Give back, word for word, only the lines from the opening of the records through the one with "Frame 7, 30 sec". Pictures stay out.

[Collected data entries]
○ ○ ○ ○ ○ ○ ○
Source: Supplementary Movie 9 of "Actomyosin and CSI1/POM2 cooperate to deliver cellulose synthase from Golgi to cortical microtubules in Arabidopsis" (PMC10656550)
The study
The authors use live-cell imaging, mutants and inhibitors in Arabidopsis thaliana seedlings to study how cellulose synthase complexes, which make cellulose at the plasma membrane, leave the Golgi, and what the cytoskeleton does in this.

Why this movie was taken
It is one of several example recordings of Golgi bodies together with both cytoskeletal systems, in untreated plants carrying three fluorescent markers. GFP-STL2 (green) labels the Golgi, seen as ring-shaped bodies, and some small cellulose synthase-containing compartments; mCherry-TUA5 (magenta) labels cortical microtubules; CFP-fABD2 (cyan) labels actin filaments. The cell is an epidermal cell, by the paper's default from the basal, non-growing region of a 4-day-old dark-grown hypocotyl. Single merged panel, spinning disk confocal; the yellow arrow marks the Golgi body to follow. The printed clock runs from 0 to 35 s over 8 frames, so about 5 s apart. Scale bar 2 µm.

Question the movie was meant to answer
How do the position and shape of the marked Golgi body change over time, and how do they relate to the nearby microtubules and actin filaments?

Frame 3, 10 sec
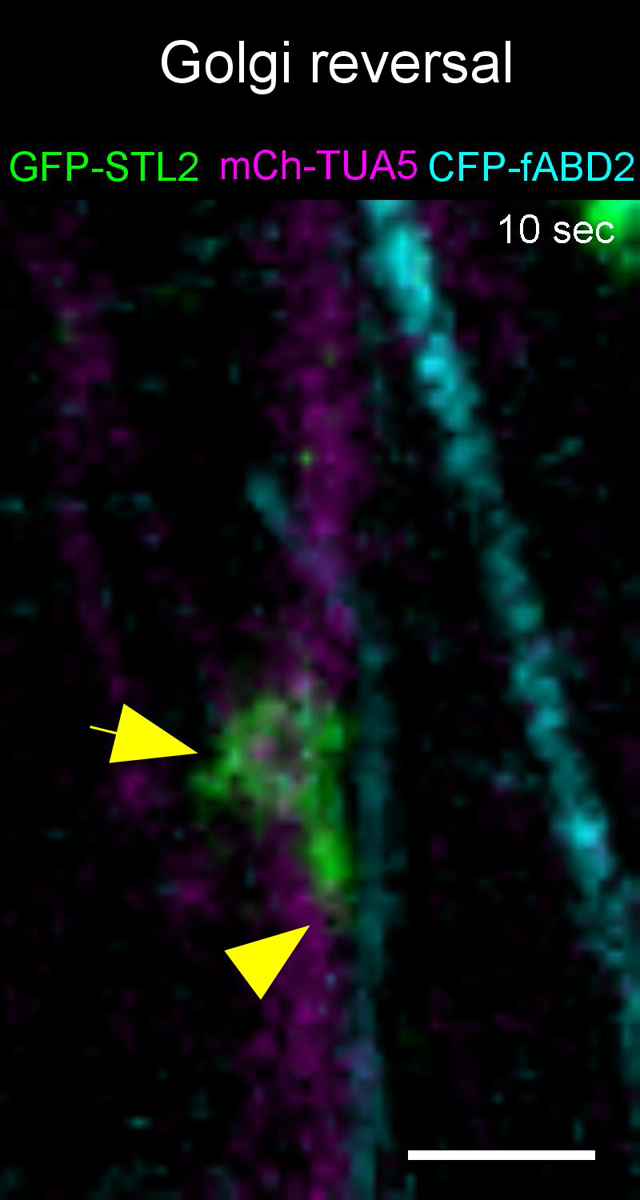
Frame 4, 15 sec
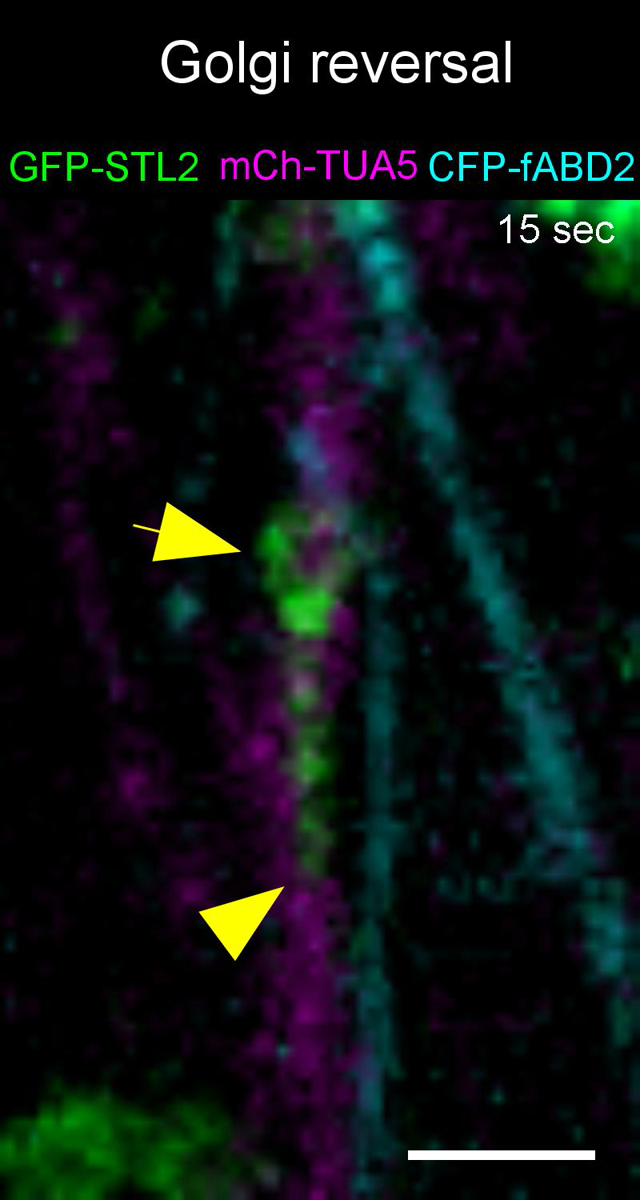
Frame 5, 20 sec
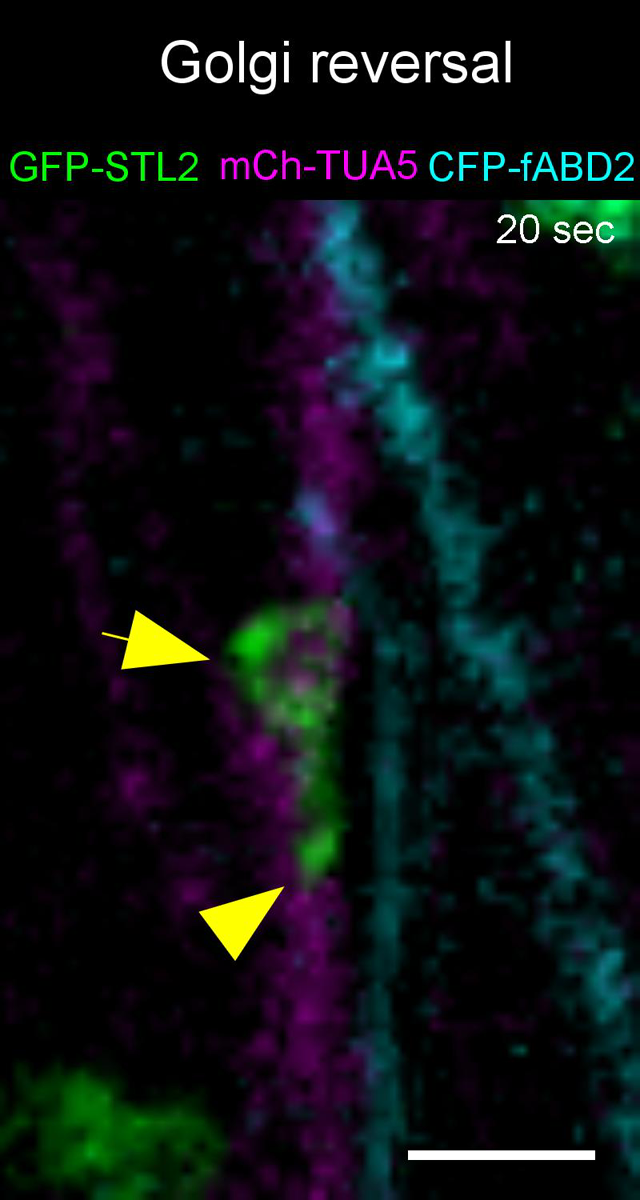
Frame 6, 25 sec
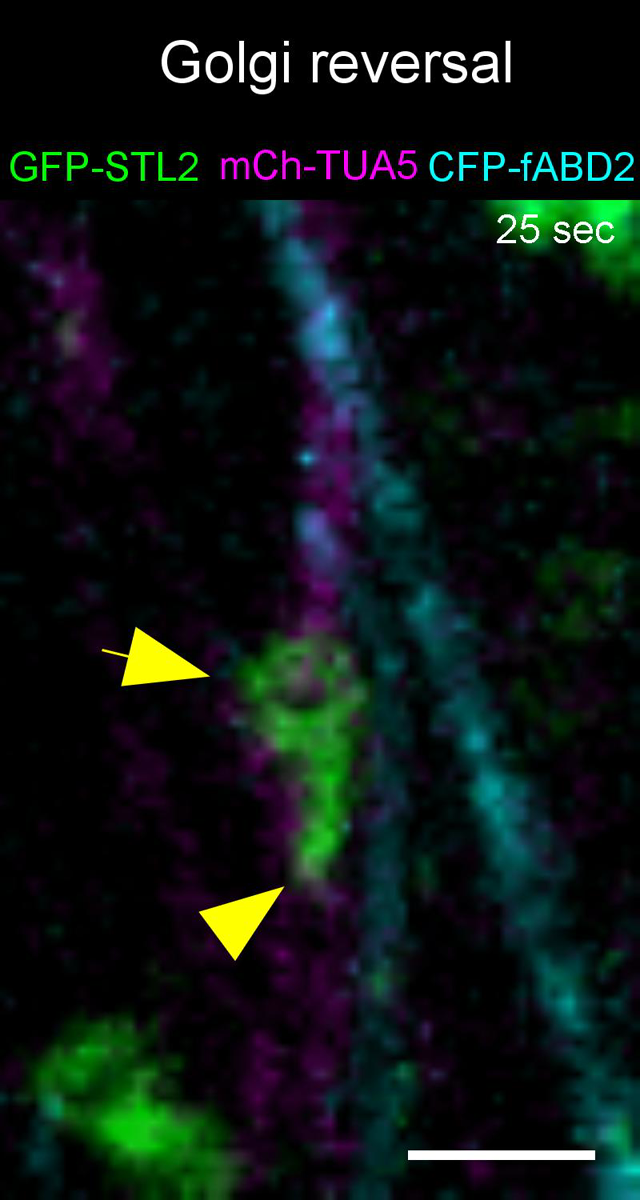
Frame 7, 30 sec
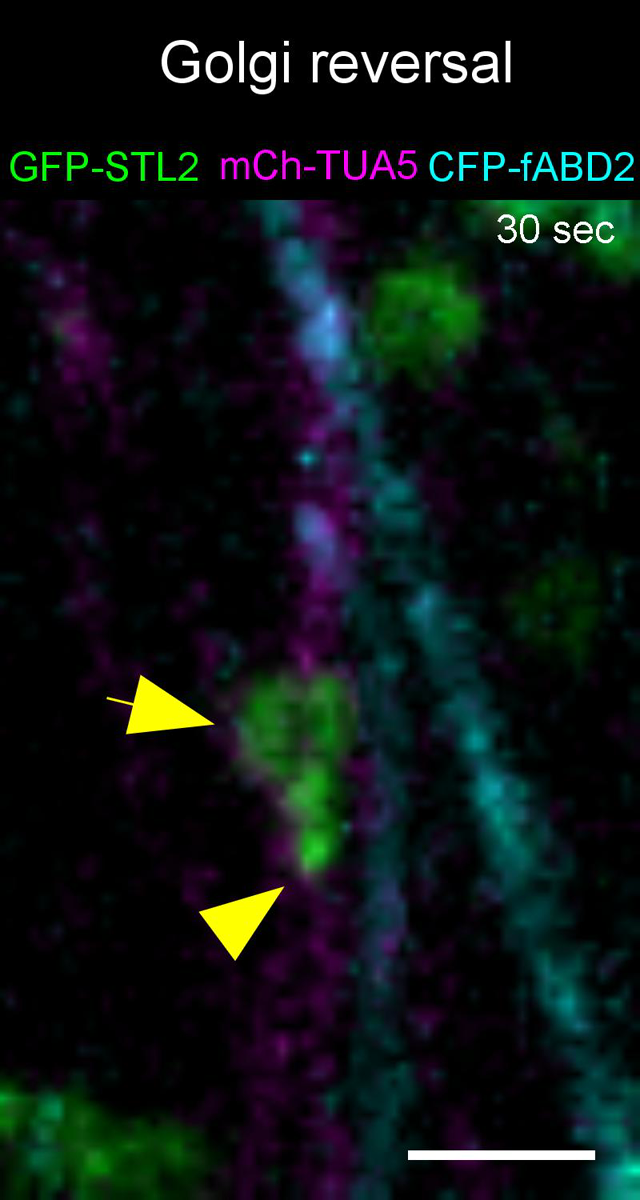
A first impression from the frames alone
A near-separated tip compartment that appears to be taken back. Seen: at 15 s the tail is thin and beaded with a faint tip. At 20 s a bright STL2 bulb sits at the tip, joined by a dimmer neck. At 25 s the tail is thick and bright, at 30 s two lumps remain at tip and base, and by 35 s no tail is visible. Inference: stretching brought the tail close to pinching off a small compartment, and loss of pull let the bulb flow back. Separation would then depend on how long tension lasts, with this event as an aborted release. STL2 moving into the tip within 5 s could be sorting, or simply beads merging as tension falls.

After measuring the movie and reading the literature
A stretched Golgi tail shortens without breaking
In one recorded event, a Golgi body drew out a beaded tail whose end came to rest beside a microtubule, then moved back towards that end, and the tail shortened and disappeared without leaving a free compartment behind.

Arabidopsis Golgi bodies can attach a patch of membrane to a cortical microtubule, move on along actin and draw out a tail, which may break and leave a small cellulose synthase compartment. The first reader proposed that here a tip compartment nearly separated and was taken back, and that time under tension decides the outcome.

The decisive tests cannot be run: there is no bleaching, sampling is every 5 s, and Movie 9 is the only reversal supplied. What follows concerns one event.

The shapes are real. At 15 s the tail has three beads with dips above background. At 20 s a bright tip sits beyond a dimmer shaft; at 25 s the tail is thick; at 30 s there are two lumps; at 35 s only a ring.

The reading is weaker. The distal tail was bright already at 10 s and dimmest at greatest stretch. From 15 to 20 s the tail lost 37% of its length and its total signal did not rise, so gathering of signal in a shorter tail is enough for the step the reader named. Against this, tip signal rose from 20 to 30 s (28.8 to about 41), within or near frame-to-frame variation. The distal piece separates only at the highest of three thresholds. The neck comparison is undecided: Movie 7 had a weaker relative neck in 4 of 4 frames before it broke, but Movie 2 had about the same ratio just before rupture. The profile does detect a break, falling to near zero after rupture in 2 of 2 movies.

The tip first slid, then stayed in place in 4 of 4 frames from 15 to 30 s while the ring moved back towards it, stopping just short of that place at 35 s. The authors call this Golgi reversal, 10 of 71 events, and use this event as their example. In their Fig. 4c reversal the linker CSI1 stays put. That CSI1 holds the tip here is inference.

The duration idea is largely answered by the paper: stretching time does not differ between rupture and reversal, whereas maximal length does; xi3KO shows more reversals and longer stretching. Supplementary Fig. 5, with the inhibitor, was read as text only.

Two cautions: the actin layers at 25 and 30 s are virtually the same image (correlation 0.954), and the movie's scale bar differs from Fig. 2a by about 1.6 times. By the figure's bar the tail reached about 1.6 um, within the published reversal range.

Overall: a reported event with an over-read detail; a brief constriction remains possible.

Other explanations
1. ABORTED PINCH-OFF, the tip compartment reabsorbed. About 15%.
For: distal dip at 15 s; neck/tip 0.33-0.43 overlaps Movie 2 at 5 s before rupture (about 0.40).
Against: Movie 7 had ratios of about 0.16-0.30 in 4 of 4 frames at 15-30 s and was joined for at least 15 s at those values before it broke. Caveat: that tail is curved and lies near actin, so a straight profile and cyan subtraction may understate its neck. One rupture each way cannot decide it.

2. STL2 SORTING OR FLOW INTO THE TIP. About 10%.
For: tip signal rose from 20 to 30 s. Against: bright distal signal existed at 10 s; no rise in total tail signal from 15 to 20 s, the interval the reader named.

3. TIME UNDER TENSION decides rupture against reversal. Not supported.
The paper finds no difference in stretching time between these groups (both about 20 s; 42 and 10 events) but a difference in maximal length (Fig. 2b,c). In xi3KO, stretching time is longer in all three groups (Fig. 3e). Time is shorter for tail-end retraction only. "Not significant" with 10 reversals does not prove equality.

4. FOCUS OR DISPLAY changes contribute to tip brightness (20-30%, can coexist with any of the above). Whole-object signal varies from 178 to 234. They cannot give the length change or stationary tip.

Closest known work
Nearest: PMC10656550 (source, opened by keyword passages and Figs 2-4). Same event, same outcome. Left over here: an STL2 profile along one tail, plus two data cautions. These are measurements, not a new phenomenon.
PMC5665954 (passages opened): RAB6, KIF20A and Myosin II in fission of mammalian Golgi carriers; tension is mentioned as one possibility. Different motors and cargo; no anchored-tail reversal in the passages read.
PMC5576516 (passages opened): friction-driven scission, elongation breaks protein-scaffolded tubes while bare tubes survive. Different membranes; a general lead only.
PMC12778047, PMC4021352: seen as search results only, not opened.

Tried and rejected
Bulb as new at 20 s: rejected, bright distal signal at 10 s. Import into the tail at 15-20 s: no rise; at 20-30 s a rise was found and is not explained away. Complete gap at 15 s: only at the highest of 3 thresholds. Neck ratio as a predictor: tried on 2 ruptures, one below and one equal to this event, so undecided. Positive control: after rupture the same profile falls to near 0 in 2 of 2 movies. A tail longer than every plotted reversal: rejected once the scale-bar mismatch was found. Repeated layers: CFP at 25/30 s only; the similar checks in Movies 2, 7 and 8 showed no pair as close in cyan or red. Movie 8: by eye only. Tail base and windows were set by hand.
○ ○ ○ ○ ○ ○ ○
▶ **TASK RESULT**:
Source: Supplementary Movie 9 of "Actomyosin and CSI1/POM2 cooperate to deliver cellulose synthase from Golgi to cortical microtubules in Arabidopsis" (PMC10656550)
The study
The authors use live-cell imaging, mutants and inhibitors in Arabidopsis thaliana seedlings to study how cellulose synthase complexes, which make cellulose at the plasma membrane, leave the Golgi, and what the cytoskeleton does in this.

Why this movie was taken
It is one of several example recordings of Golgi bodies together with both cytoskeletal systems, in untreated plants carrying three fluorescent markers. GFP-STL2 (green) labels the Golgi, seen as ring-shaped bodies, and some small cellulose synthase-containing compartments; mCherry-TUA5 (magenta) labels cortical microtubules; CFP-fABD2 (cyan) labels actin filaments. The cell is an epidermal cell, by the paper's default from the basal, non-growing region of a 4-day-old dark-grown hypocotyl. Single merged panel, spinning disk confocal; the yellow arrow marks the Golgi body to follow. The printed clock runs from 0 to 35 s over 8 frames, so about 5 s apart. Scale bar 2 µm.

Question the movie was meant to answer
How do the position and shape of the marked Golgi body change over time, and how do they relate to the nearby microtubules and actin filaments?

Frame 3, 10 sec
Frame 4, 15 sec
Frame 5, 20 sec
Frame 6, 25 sec
Frame 7, 30 sec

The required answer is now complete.